*PROBLEM STATEMENT*: Starting from the top of the entries below and ending with the line containing "Frame 120, 119 min", restate every line word for word, pictures omitted.

*SUPPLIED DATA*:

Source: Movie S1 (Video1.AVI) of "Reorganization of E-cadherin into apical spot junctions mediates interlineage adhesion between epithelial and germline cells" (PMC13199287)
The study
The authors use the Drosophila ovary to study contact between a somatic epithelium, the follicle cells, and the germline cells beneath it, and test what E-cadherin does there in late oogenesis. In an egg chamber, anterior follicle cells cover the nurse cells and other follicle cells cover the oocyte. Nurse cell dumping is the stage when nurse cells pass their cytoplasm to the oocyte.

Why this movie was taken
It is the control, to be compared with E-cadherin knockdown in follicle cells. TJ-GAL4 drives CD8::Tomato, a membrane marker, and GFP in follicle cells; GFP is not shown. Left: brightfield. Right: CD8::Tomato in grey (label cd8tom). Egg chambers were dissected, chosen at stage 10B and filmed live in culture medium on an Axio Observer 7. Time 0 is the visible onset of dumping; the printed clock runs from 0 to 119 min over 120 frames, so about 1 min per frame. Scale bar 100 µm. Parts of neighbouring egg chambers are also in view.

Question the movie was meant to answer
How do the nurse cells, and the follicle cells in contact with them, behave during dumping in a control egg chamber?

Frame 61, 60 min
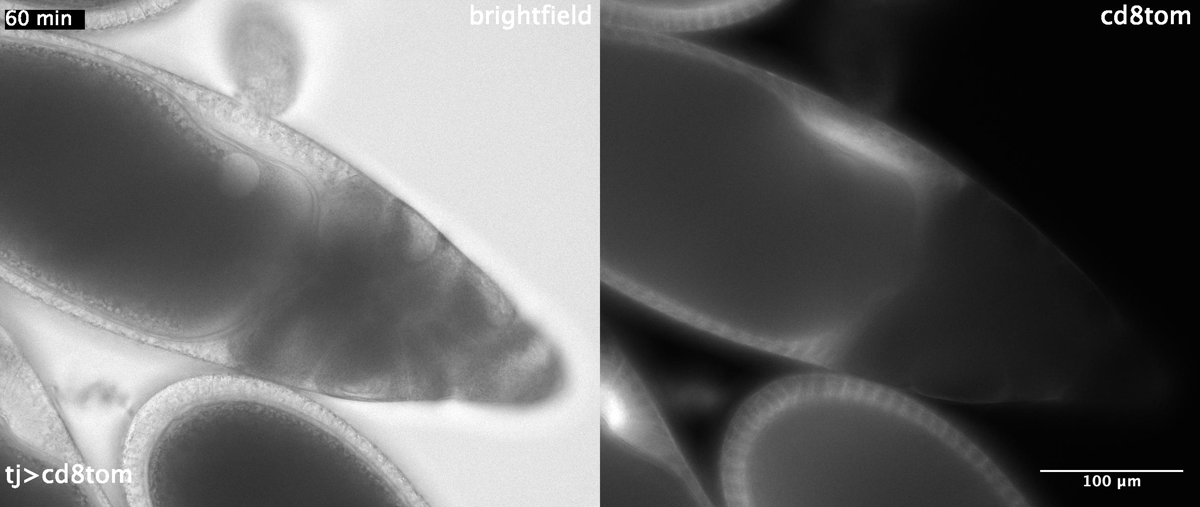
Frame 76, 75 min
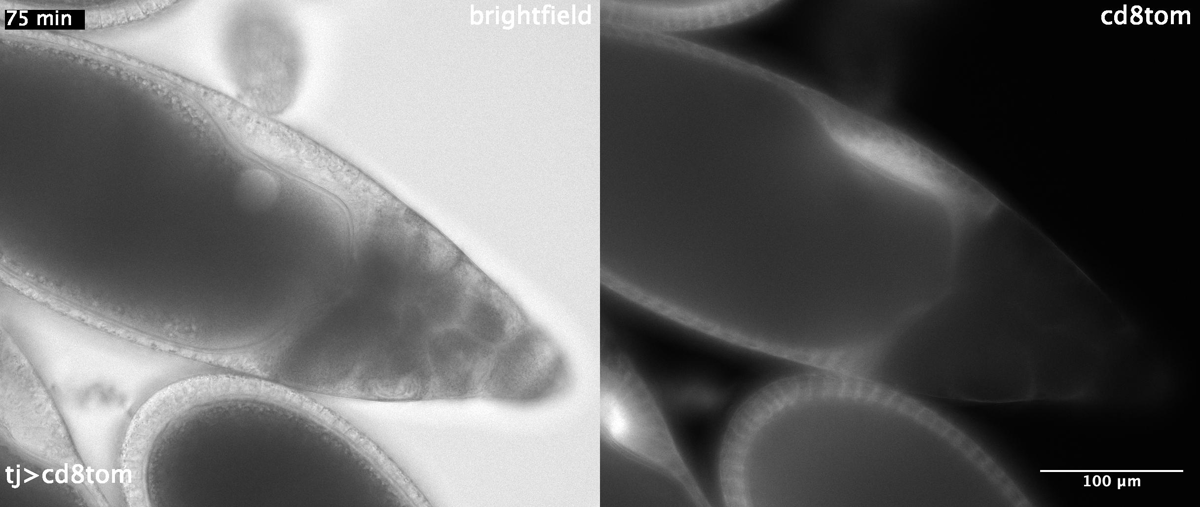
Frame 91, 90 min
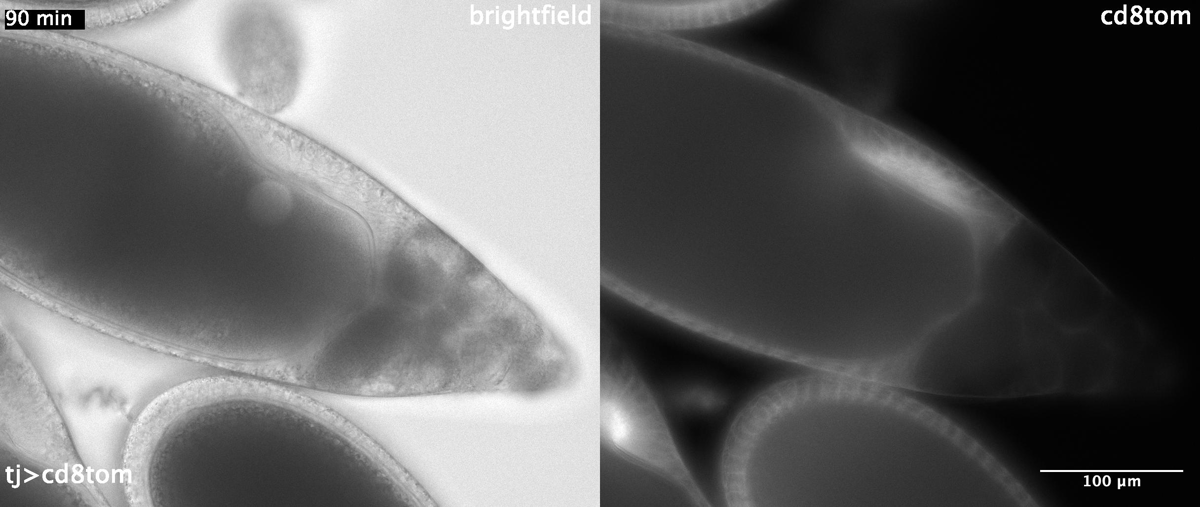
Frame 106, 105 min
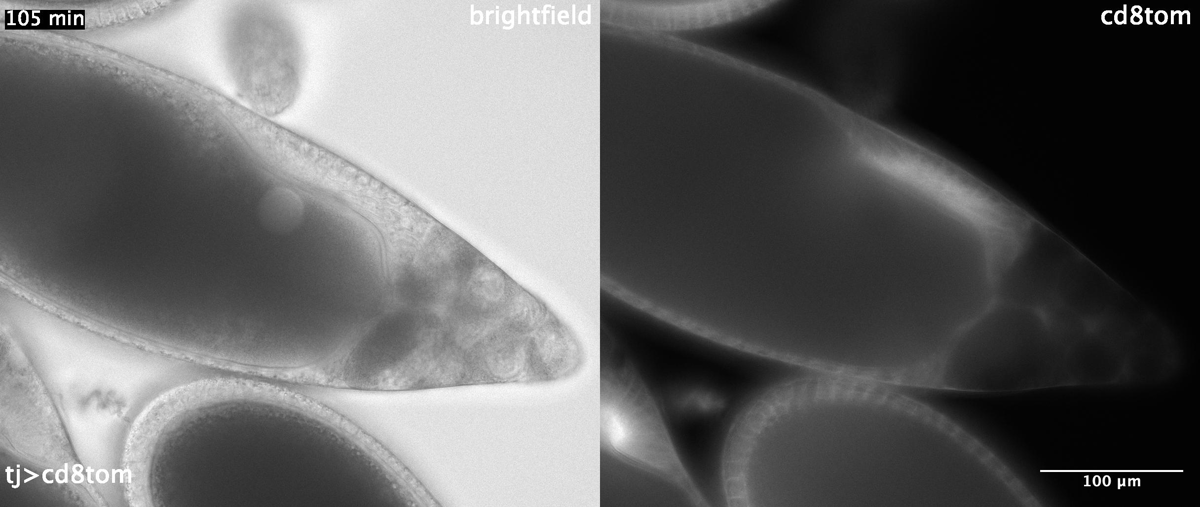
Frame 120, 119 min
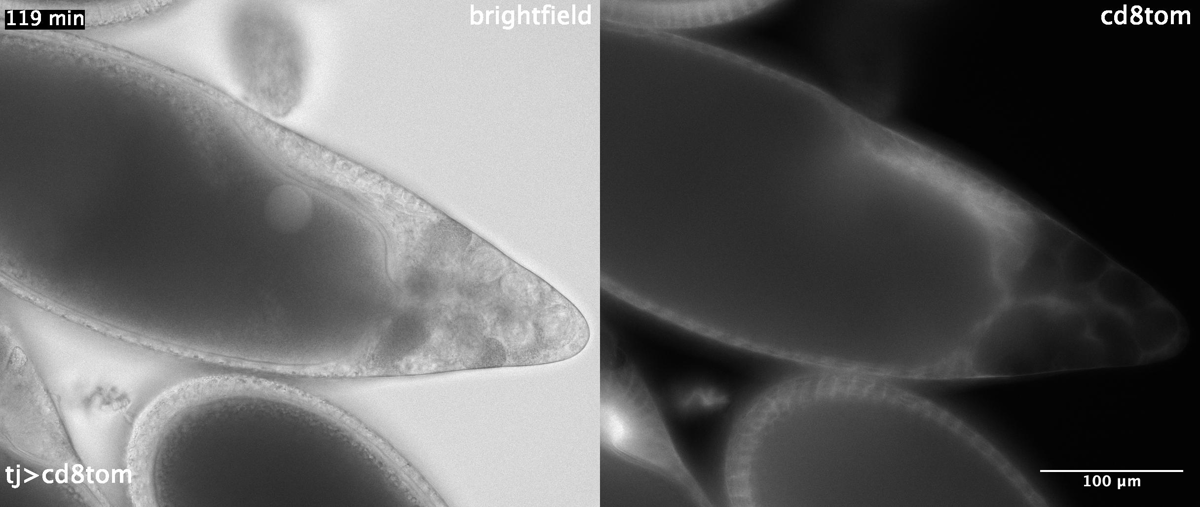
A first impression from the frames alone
A compact dense body appears at the dorsal flank of the emptying cluster, weakens, darkens again and disappears. Seen: when most nurse cells here are already pale, a small, sharply bounded dense profile is present at frame 99. It is weaker at 103 to 106, compact and dark again at 109, and gone by 113. A simple one-way emptying cell should only fade. Inference: a nurse cell remnant may briefly refill by flow between nurse cells, or contract and concentrate its cytoplasm, or roll through focus. Known: non-monotonic, back-and-forth flow between nurse cells has been described in the contractile phase of dumping in other work. The notes do not describe this body, and it could mean that transfer within the cluster continues after the oocyte face has nearly stopped.

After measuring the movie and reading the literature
Cytoplasm rocks every five minutes in emptying cell
The dark body that seemed to fade and return in an emptying fly nurse cell is one phase of a rhythm, in which remaining cytoplasm darkens first one end and then the other of one nurse cell profile about every five minutes, as would be expected from the contraction waves already known to finish nurse cell emptying.

What could not be tested comes first: there is no myosin marker, no z-stack and no second control chamber. Cause, volume and generality are therefore inferred, and the count below is for one cell profile in one movie.

Late in dumping, the first reader saw a dark body at the dorsal flank, present at frame 99, weaker at 103-106, dark at 109 and gone by 113. The body is real, but the sampled stills hid its pattern. Frame by frame the dark cap beside the follicle cell wedge appears at 94, 99, 104-105, 109 and again at 114-115. Between these times a similar patch stands at the anterior end of the same profile. From frame 71 to 120 the two ends darken ten times each and alternate in 19 of 19 transitions, or 17 of 18 with a stricter threshold. The difference between the ends has significant power at 4-6.5 min (p = 0.0002), while mean density of the whole profile changes about a quarter as much as either end. This favours displacement of residual cytoplasm within one cell over repeated filling and emptying.

Several measurements limit this. The whole-profile rhythm is borderline (p = 0.085), so a small exchange with neighbours remains possible. The anterior patch lies near a membrane. The Tomato outline did not follow the dark mass quantitatively. Direction of travel is not resolved, so I claim rocking and not rotation. Part of the material leaves the plane.

It is not an imaging fault. Rhythm is found in 24 of 74 cluster boxes late but in 1 of the same 74 early, and in 1 of 216 oocyte boxes. Outside the dorsal profile, 10 of 59 boxes pass a false-discovery limit; seven hand-placed boxes did not.

The best explanation is the known wave phase of dumping. PMC10659369 states that actomyosin waves begin after nurse cells have passed on most of their volume, strengthen gradually, deform the cells and travel at about 0.3 um/s. The spacing and timing here imply 0.2-0.25 um/s. The original 2021 paper could not be opened.

The knockdown chamber shows no rhythm (1 of 61 boxes), while an artificial one added to it is detected. This is a lead only: one chamber, dumping incomplete, and the paper reports blocked ring canals in about 90 % of such chambers.

The source paper does not mention or plot the rhythm in the text and figures examined. The finding is a genuine but expected behaviour. It does not show that transfer within the cluster continues after the oocyte face has nearly stopped.

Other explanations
1. Refilling from neighbours by back-and-forth flow. For: the anterior patch is near a membrane, so the ends could be two cells exchanging cytoplasm; borderline whole-profile rhythm (p = 0.085); the first reader says such flow is described (not checked). Against: outline in Tomato suggests one compartment; the mean varies about a quarter as much as the ends. About 10 % as the main cause; a minor share is not excluded.
2. One-off contraction that concentrates cytoplasm. Against: repeated, and the dark patch changes ends. Contraction as driver is the best explanation; simple concentration about 3 %.
3. Passive rolling of the remnant through focus. For: single plane, dark area varies within the cycle, no z-stack. Against: the cell stays in place and the rhythm lasts about 50 min. About 6 %.
4. Artefact (focus cycling, lamp, drift). Against: background, oocyte and neighbour do not oscillate at this size; phases differ across the cluster. Sharpness of the neighbour declines late, but one way. About 1 %.

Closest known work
PMC10659369 (opened) is the nearest: actomyosin waves appear in nurse cells after most volume is transferred, are required to finish dumping, strengthen gradually with greater cell deformation, and travel at about 0.3 um/s. Same: stage, gradual late onset, deformation, speed scale. Differs: myosin is imaged. Left over here: only a label-free, roughly 5 min end-to-end alternation in one profile, which I did not find in the passages read.
Imran Alsous et al. 2021 (cited by both papers; origin of the two-phase model): not opened; the id I tried is not in the open collection. It may show these deformations.
PMC12915960 (opened by keyword): nuclear positioning in nurse cells; no passage on waves returned.
PMC13622435 (search opening only): waves in oocyte streaming, another cell.

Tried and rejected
A 7-frame high-pass gave a peak near 4.5-5 min even in background; periods are therefore from polynomial detrending with surrogates. High-pass maps of Video2 picked up clock digits and a neighbour; replaced by masked tests with an injected control. Seven hand-placed boxes elsewhere in the cluster: 0 of 7 had a significant rhythm in the 4-6.5 min band, so the wider rhythm rests on the grid test. Dark-area and total-density traces had no significant period. Travel direction: I first read posterior-to-anterior movement by eye; the count does not support it, so it is dropped. Tomato centroid: negative. Tomato-brightfield correlation 0.47 at the posterior end but 0.24 at the anterior end, no null test; not used as proof. One grid script failed and was rerun.

*ANSWER SPACE*:
Source: Movie S1 (Video1.AVI) of "Reorganization of E-cadherin into apical spot junctions mediates interlineage adhesion between epithelial and germline cells" (PMC13199287)
The study
The authors use the Drosophila ovary to study contact between a somatic epithelium, the follicle cells, and the germline cells beneath it, and test what E-cadherin does there in late oogenesis. In an egg chamber, anterior follicle cells cover the nurse cells and other follicle cells cover the oocyte. Nurse cell dumping is the stage when nurse cells pass their cytoplasm to the oocyte.

Why this movie was taken
It is the control, to be compared with E-cadherin knockdown in follicle cells. TJ-GAL4 drives CD8::Tomato, a membrane marker, and GFP in follicle cells; GFP is not shown. Left: brightfield. Right: CD8::Tomato in grey (label cd8tom). Egg chambers were dissected, chosen at stage 10B and filmed live in culture medium on an Axio Observer 7. Time 0 is the visible onset of dumping; the printed clock runs from 0 to 119 min over 120 frames, so about 1 min per frame. Scale bar 100 µm. Parts of neighbouring egg chambers are also in view.

Question the movie was meant to answer
How do the nurse cells, and the follicle cells in contact with them, behave during dumping in a control egg chamber?

Frame 61, 60 min
Frame 76, 75 min
Frame 91, 90 min
Frame 106, 105 min
Frame 120, 119 min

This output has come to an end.